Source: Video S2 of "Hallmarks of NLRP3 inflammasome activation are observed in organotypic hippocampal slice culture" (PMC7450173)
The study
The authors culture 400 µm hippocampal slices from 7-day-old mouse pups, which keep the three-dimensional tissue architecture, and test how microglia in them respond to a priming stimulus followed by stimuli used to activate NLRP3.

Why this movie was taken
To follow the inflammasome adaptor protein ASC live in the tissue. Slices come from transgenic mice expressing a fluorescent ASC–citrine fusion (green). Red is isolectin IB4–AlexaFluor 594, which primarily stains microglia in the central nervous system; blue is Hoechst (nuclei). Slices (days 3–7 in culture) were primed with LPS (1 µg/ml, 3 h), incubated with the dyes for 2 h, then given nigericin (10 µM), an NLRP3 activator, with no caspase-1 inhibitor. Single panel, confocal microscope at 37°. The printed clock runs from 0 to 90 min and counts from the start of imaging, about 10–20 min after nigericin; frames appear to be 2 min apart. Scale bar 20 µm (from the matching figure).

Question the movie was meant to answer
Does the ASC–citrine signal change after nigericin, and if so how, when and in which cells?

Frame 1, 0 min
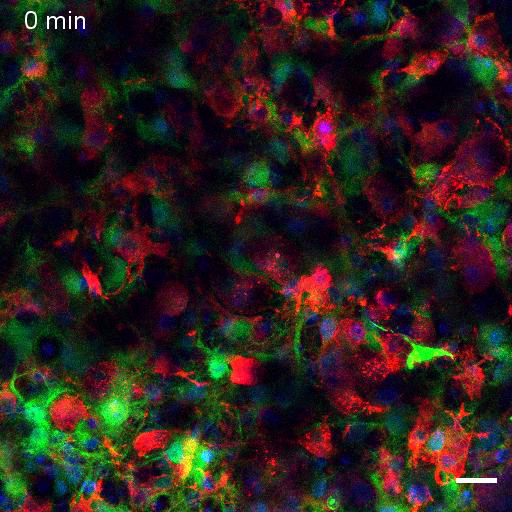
The slice is living hippocampal tissue in which microglia, the brain's resident macrophages, sit among neurons and other glia. LPS priming is known to act through TLR4 and NF-κB to raise NLRP3 and pro-IL-1β. Nigericin then lets potassium leave the cell, which triggers NLRP3. In macrophages, active NLRP3 seeds ASC into filaments that collapse into a single micrometre-sized speck, where caspase-1 is activated, matures IL-1β and cleaves gasdermin D, often killing the cell. ASC–citrine should therefore report assembly as diffuse protein gathering into one point. With caspase-1 uninhibited, cells are free to die afterwards.

At this first time point, already 10–20 min into nigericin, most ASC still appears soluble: the reporter fills cell bodies and processes, and I see no convincing speck in the cells that can be resolved. Expression varies widely. One angular cell with tapering processes is far brighter than its neighbours yet shows little IB4, so its identity is open; it could be a weakly stained microglial cell or another cell type expressing the transgene. IB4-labelled microglia are numerous, some rounded and others with short processes, which fits a reactive state, though slicing and culture could cause that as much as LPS. Many have little visible ASC–citrine, so a speck there might arise from a dim starting pool.

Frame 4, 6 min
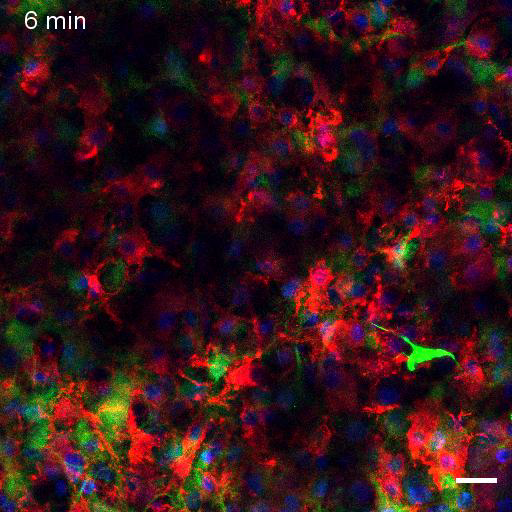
No inflammasome assembly is evident yet: ASC-citrine stays diffuse in the cells that can be followed, and no cell visibly gathers its reporter into a lasting speck. The very bright angular cell keeps its reporter throughout its body and processes, so its membrane has probably not ruptured; released soluble ASC should have dimmed it.

Many other cell bodies and fine ASC-citrine processes fade gradually, while IB4-labelled branches and additional nuclei appear among them. Because all three labels change together, the slice has probably moved through the focal plane, perhaps as the tissue swells or settles, so this fading cannot be read as ASC consumption or cell death. Some microglia may also be extending processes, but six minutes of changing depth cannot separate that from branches entering view. The rounded microglial profiles I linked to reactivity are weaker evidence than I suggested, since several give way to irregular, branched outlines as the plane changes.

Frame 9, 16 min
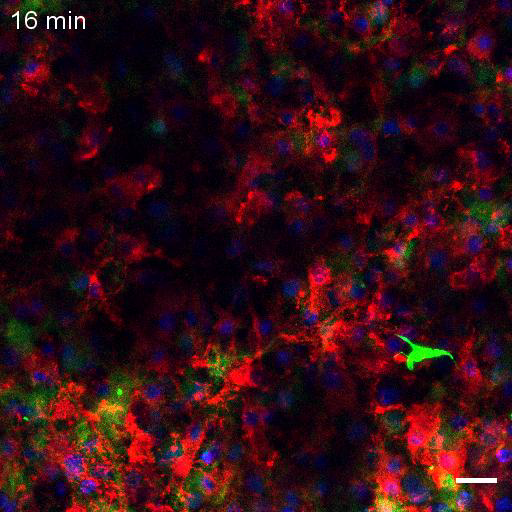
The first ASC specks are now forming, so the inflammasome adaptor is probably assembling in a few cells. By 8 min a compact ASC-citrine point, roughly 2–3 µm across, appears in the diffusely labelled area beside an IB4-positive patch in the lower-left cell cluster. It was absent at 6 min and then stays in place through 16 min. Onset within one sampling interval followed by stability fits nucleated, prion-like ASC polymerisation known from macrophages. A second, smaller point appears at the left edge of this cluster at 16 min, and a faint candidate appears in the lower-right IB4-rich group from about 14 min. This staggered onset suggests each cell crosses its threshold separately.

The diffuse reporter around the first speck dims only in step with the tissue around it, so recruitment from that patch is not shown; the patch may belong partly to an overlapping cell that has not assembled. IB4 overlap suggests microglia without proving which cell owns the speck. The very bright angular cell still forms none, although its fine distal process fades from view.

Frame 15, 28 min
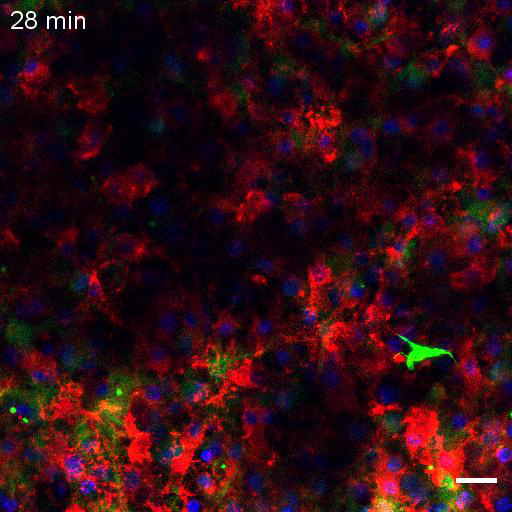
Inflammasome assembly is spreading cell by cell: ASC specks rise from about three to at least six. A bright speck forms at the far left of the lower-left cluster by 24 min, and another beside a nucleus further right in that cluster by 26 min. A smaller point beside a nucleus in the central IB4-rich group is visible from 18 min, and a few fainter points remain uncertain. Earlier specks persist, including the lower-right candidate, now more convincing. Neighbouring nuclei and IB4-labelled cells mostly hold position, so focal drift is a poor explanation for these onsets.

Abrupt, scattered onset followed by persistence supports separate nucleation in each cell, probably limited by local NLRP3 level or potassium loss. Some cells may already be losing their contents. IB4 label beside the 24-min speck falls by roughly a third within 4 min, and a cell-sized patch of diffuse ASC-citrine about 18 µm from the 26-min speck loses more than half its signal between 22 and 26 min. No speck lies inside that patch, so recruitment to an unseen speck, leakage and a local depth change all remain possible. Several specks lie in areas with little IB4, so their owners remain unproven. The bright angular cell keeps its shape and reporter, although saturation could hide a speck.

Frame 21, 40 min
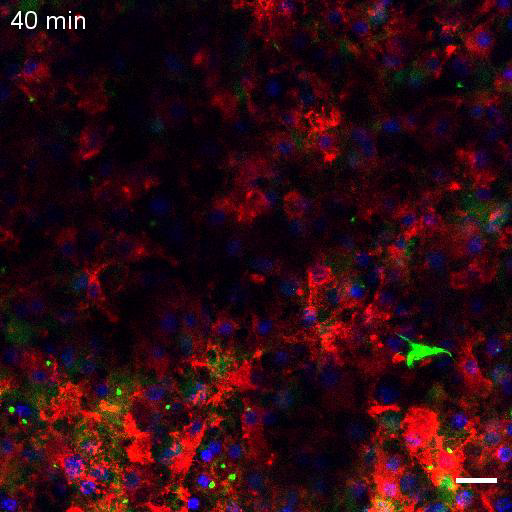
Inflammasome assembly is accelerating and spreading through the slice: clear ASC specks rise from about six to around sixteen. The clearest cases are two bright specks near an existing one in the lower-left cluster. At 30 min a speck forms in an IB4-positive rim against a nucleus, and by 32–34 min that rim and the diffuse ASC-citrine around it are largely gone while the nucleus stays and its Hoechst signal strengthens. At 32 min a second speck forms in an IB4-positive patch, and that patch is gone by 34. This links assembly to IB4-positive, probably microglial, cells. Losing both soluble ASC and surface label within 2–4 min fits pyroptotic rupture, although no marker here reports membrane integrity.

Smaller points appear in sparser tissue toward the top from about 36 min, and one beside an IB4-labelled cell at 38 min, so competence is not confined to the ASC-rich clusters. Five or so more appear together at 40 min, one on the edge of a rounded IB4-positive cell in the lower-right group; nuclei barely move, so most are probably real onsets.

Older specks persist with little displacement. Scattered onsets still favour cell-autonomous thresholds, although signalling between neighbours could contribute to the local group. The bright angular cell stays filled but has begun to dim slightly.

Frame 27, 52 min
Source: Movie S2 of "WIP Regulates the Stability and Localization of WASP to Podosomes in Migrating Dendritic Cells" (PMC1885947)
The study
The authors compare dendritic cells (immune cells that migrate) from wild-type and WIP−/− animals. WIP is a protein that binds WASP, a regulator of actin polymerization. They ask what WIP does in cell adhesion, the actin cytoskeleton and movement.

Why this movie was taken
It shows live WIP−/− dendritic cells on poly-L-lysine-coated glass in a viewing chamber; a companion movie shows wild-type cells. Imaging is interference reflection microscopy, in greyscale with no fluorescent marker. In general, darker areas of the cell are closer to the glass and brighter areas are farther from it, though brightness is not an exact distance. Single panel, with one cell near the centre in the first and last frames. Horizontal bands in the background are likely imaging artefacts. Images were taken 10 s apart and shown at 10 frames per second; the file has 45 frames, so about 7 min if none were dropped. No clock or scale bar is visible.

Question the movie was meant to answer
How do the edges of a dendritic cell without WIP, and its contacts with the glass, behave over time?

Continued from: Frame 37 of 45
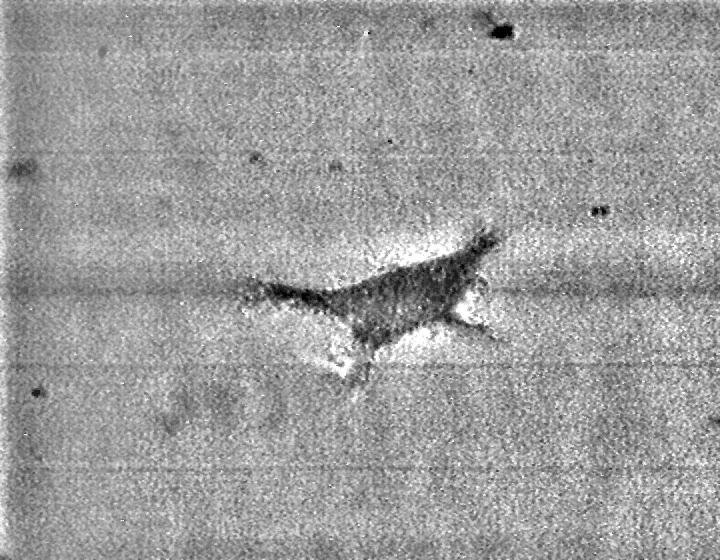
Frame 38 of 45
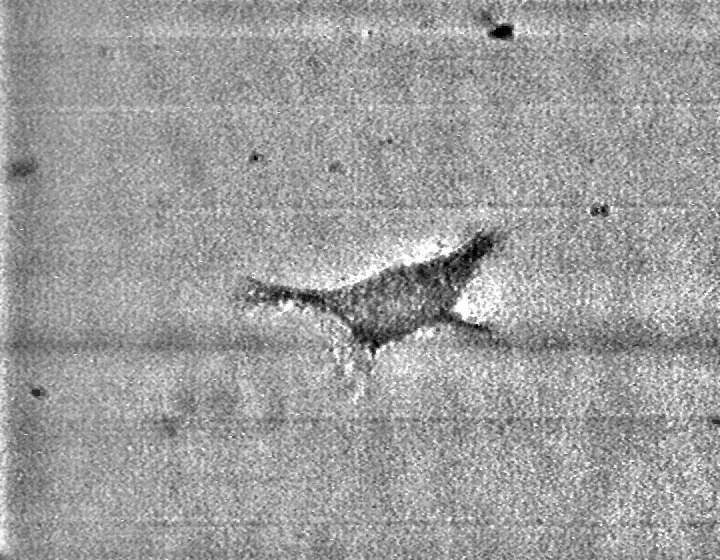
The cell takes down the sheet it had just raised at the pointed corner and regains contact at both arms. Within 10 s the bright lobe beside the corner breaks into thin streaks, leaving a sharper corner with a short dark spike. The ruffle has probably folded back or collapsed onto a few ribs and tethers, though a background band now crosses near the corner.

The recently extended arm still reaches into the area of its third fan, ending in a small fork, now that the band has left it. The gain suspected there was therefore probably real, and part of that sheet settled. Its paler shaft need not mean weaker attachment.

The opposite arm's frayed end fills in, becoming thicker and slightly longer, so its latest retreat was again brief. In the bay, curled folds give way to a rounded raised patch, probably a ruffle opening out above the glass. The thin process darkens along its inner part, but the band hides its tip. The body stays put.

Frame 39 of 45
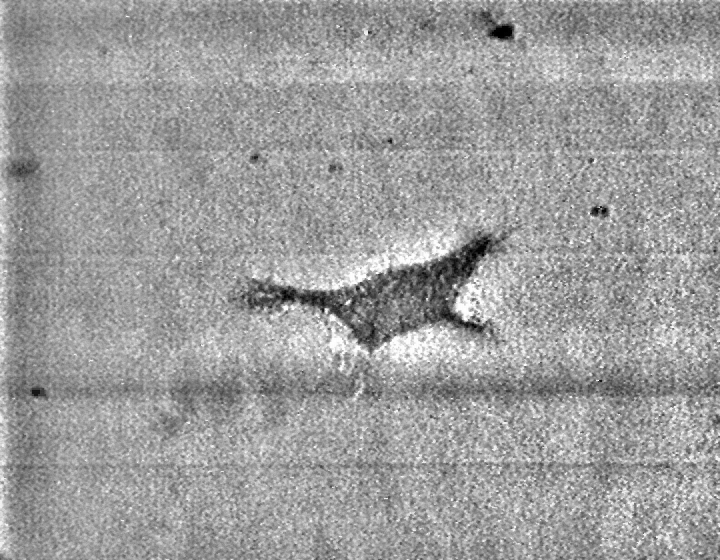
The cell widens its hold at the recently extended arm, so the sheet that fanned out there has probably gone on settling. Within 10 s the small fork at the tip fills into a broader, darker, speckled patch with about the same reach. No band crosses it, which strengthens the view that the third fan left some new contact. The patch is mottled, so attachment is probably uneven.

The opposite arm tapers again, its thick end giving way to a point with a fine line beyond, either a retraction fibre or a thin new spike. In the bay, the rounded raised patch becomes smaller and breaks up with dark specks, probably folds or brief touchdowns. The thin process, now clear of the band, has a dark inner part and a faint, slightly splayed tip, so its distal hold looks weak. The corner's short spike has mostly gone, but bright streaks still stand beyond the corner, the farthest on the strand's old path, so the sheet there has only partly withdrawn. The body stays put.

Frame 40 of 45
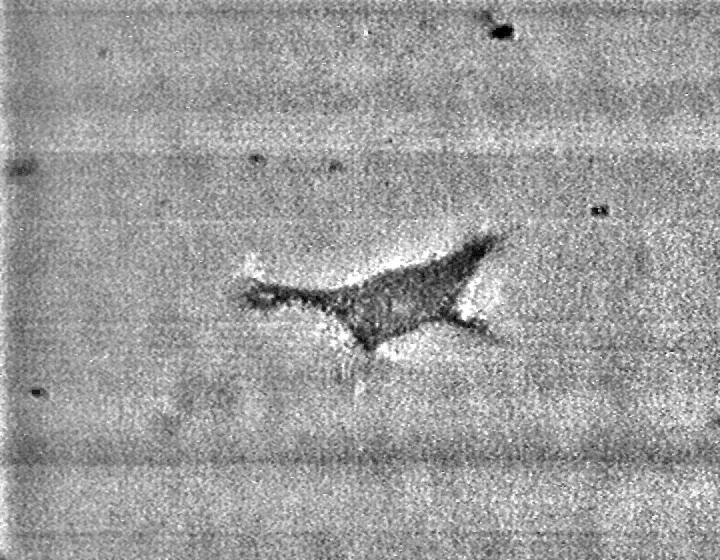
The cell begins to loosen part of the contact it had just widened at the recently extended arm. Within 10 s a bright gap opens inside the speckled tip patch, leaving dark strands around it, while raised membrane appears along one side. The middle of the patch has probably peeled off the glass as its edges hold, and a new ruffle may be starting here. The arm keeps its reach, so the third fan's gain survives only in part.

The opposite arm stays tapered and its fine line persists, slightly longer, which favours a thin new spike over a shrinking retraction fibre but does not settle it. The thin process draws its splayed tip into one faint, tapering end with slightly more reach. Beside it, the bay's raised membrane spreads outward and loses its dark specks, so those were not lasting footholds.

Fine streaks fan from the pointed corner toward the bright outer strand, which stays in place, so some membrane is still held out along that path. The body stays put.

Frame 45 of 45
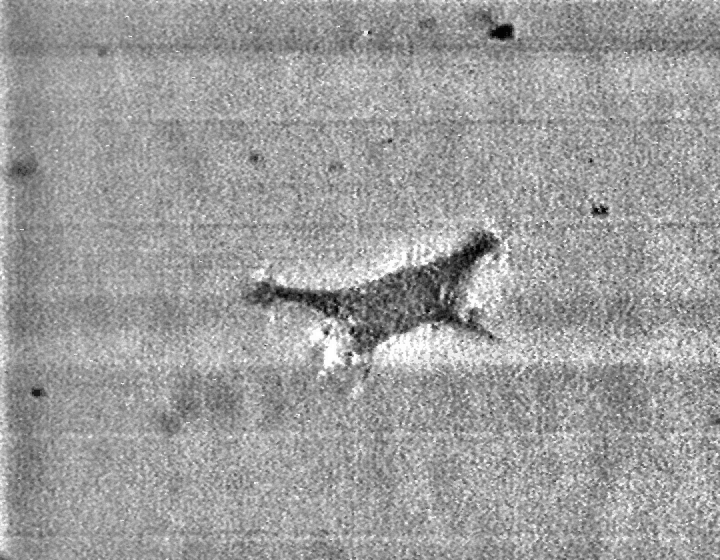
The cell ends the movie still trading small contacts at its edges, with its body held in place. The opposite arm loses its fine line within 10 to 20 s; its tip then blunts, frays into prongs and rounds off beside raised membrane, repeating its settling and peeling. At its base, narrow pale slits open in the close contact in the last 30 s, probably local lifting of the underside.

At the recently extended arm, the gap in the tip patch closes within 10 s as a ruffle rises beside it and then fades. The tip draws back slightly and ends as a mottled patch, still well beyond where it began. A rounded sheet between the pointed corner and the thin process swells and disperses within about 20 s. The corner strand keeps its bright outer end while its dark inner part fades and returns, and bright folds build beside it at the end. The thin process keeps its base while its outer half fades and darkens again.

Over about 7 min, this WIP-deficient cell still ruffles and attaches locally, but builds no lasting broad lamella or front. The wild-type cell in the companion movie instead advances by more than the initial length of its contact area within 4 min, detaching its tail behind it. In other work, WIP-null dendritic cells make random protrusions that collapse and hold on through stable focal contacts instead of podosomes (PMC3037472), so both unstable edges and inner contacts that fail to release could immobilize this cell.

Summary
This dendritic cell stays anchored by its body and narrow arms while its margin continually ruffles, touches down and peels away. Actin polymerization probably raises the sheets, and cortical tension and membrane folding probably help take them back. By about 20 s, fringed membrane fans beyond one arm; by 50 to 60 s, a narrow dark contact has reached into that area, about a tenth of the cell's span farther out. That gain is then given up in small steps, and by 260 s the tip is back where it began. A large rounded sheet lifts between the corner and the thin process at 90 to 100 s and collapses without settling. At 120 s the opposite arm gains a broad end, wider but no longer, that lasts under 30 s; at about 310 s it puts out fingers that hold for roughly half a minute. At the pointed corner, a sheet yields a fine strand by 260 s, which later fades and reappears. The first arm launches further fans at about 300 and 340 s. The former leaves no longer foothold; the latter leaves a mottled contact patch by 380 s, which partly opens, refills and is still largely held at the end. The thin process lengthens, shortens and bends but keeps its base. At 440 s the body is almost where it began, so edge activity has produced little net movement.

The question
The movie answers the descriptive question clearly for this one cell. Without WIP, its edges remain active, but most protrusions fold back or settle only as narrow or patchy contacts. Frame 13 shows a broad, brief contact; frame 27 a fine strand at the corner; frame 35 an unattached fan; and frame 45 a similar body position without a lasting broad lamella or front. Some contacts persist, so adhesion is not abolished. The wild-type cell in the companion movie behaves differently: it spreads a broad, speckled dark contact at one front, moves by more than the initial length of its contact area within 4 min and leaves detached strands behind its tail. That contrast supports a role for WIP in turning protrusion into directed movement, but it is one chosen cell of each genotype. Interference contrast also does not identify podosomes, integrins or actin, and poly-L-lysine may support attachment. Other work reports that WIP-null dendritic cells lose podosomes, make random protrusions that collapse, and form firm focal contacts that do not turn over with the edge (PMC3037472); this movie fits that account without showing those molecules.

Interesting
1. The same arm tip launches fans repeatedly (frames 3, 31, 35), while other edges ruffle too. It may keep a local polymerization signal, perhaps through Rac and the WAVE complex, which drives actin protrusions separately from WASP; in Dictyostelium, losing WASP lets active Rac appear at the rear (PMC6926487), which could suit a cell with no single front. The recurrence is clear; the mechanism is a guess. Rac biosensors, with WAVE or Arp2/3 inhibition, would test it.

2. The corner strand returns along nearly the same path (frames 27, 45). A tether or adhesive residue left on the glass may guide re-attachment, though ruffles could hide a continuous strand. Confidence is moderate. Membrane labelling with simultaneous TIRF and interference imaging would distinguish these.

3. Inner contacts persist while tips turn over, and the margin between arms stays concave. Opposing arms may hold the cell in a tug-of-war, inner contacts may be focal contacts too stable to release, or polylysine may simply pin it. Stability is clear; tension is uncertain. Laser-cutting one arm, inhibiting myosin II, staining the same cell for vinculin and beta-2 integrin, and comparing fibronectin with polylysine in both genotypes would test this.
────────────────────────────────────────
Required work> Keep only the lines of the listing that contain the word "Source", and copy them.

Solved exercise>
Source: Video S2 of "Hallmarks of NLRP3 inflammasome activation are observed in organotypic hippocampal slice culture" (PMC7450173)
Source: Movie S2 of "WIP Regulates the Stability and Localization of WASP to Podosomes in Migrating Dendritic Cells" (PMC1885947)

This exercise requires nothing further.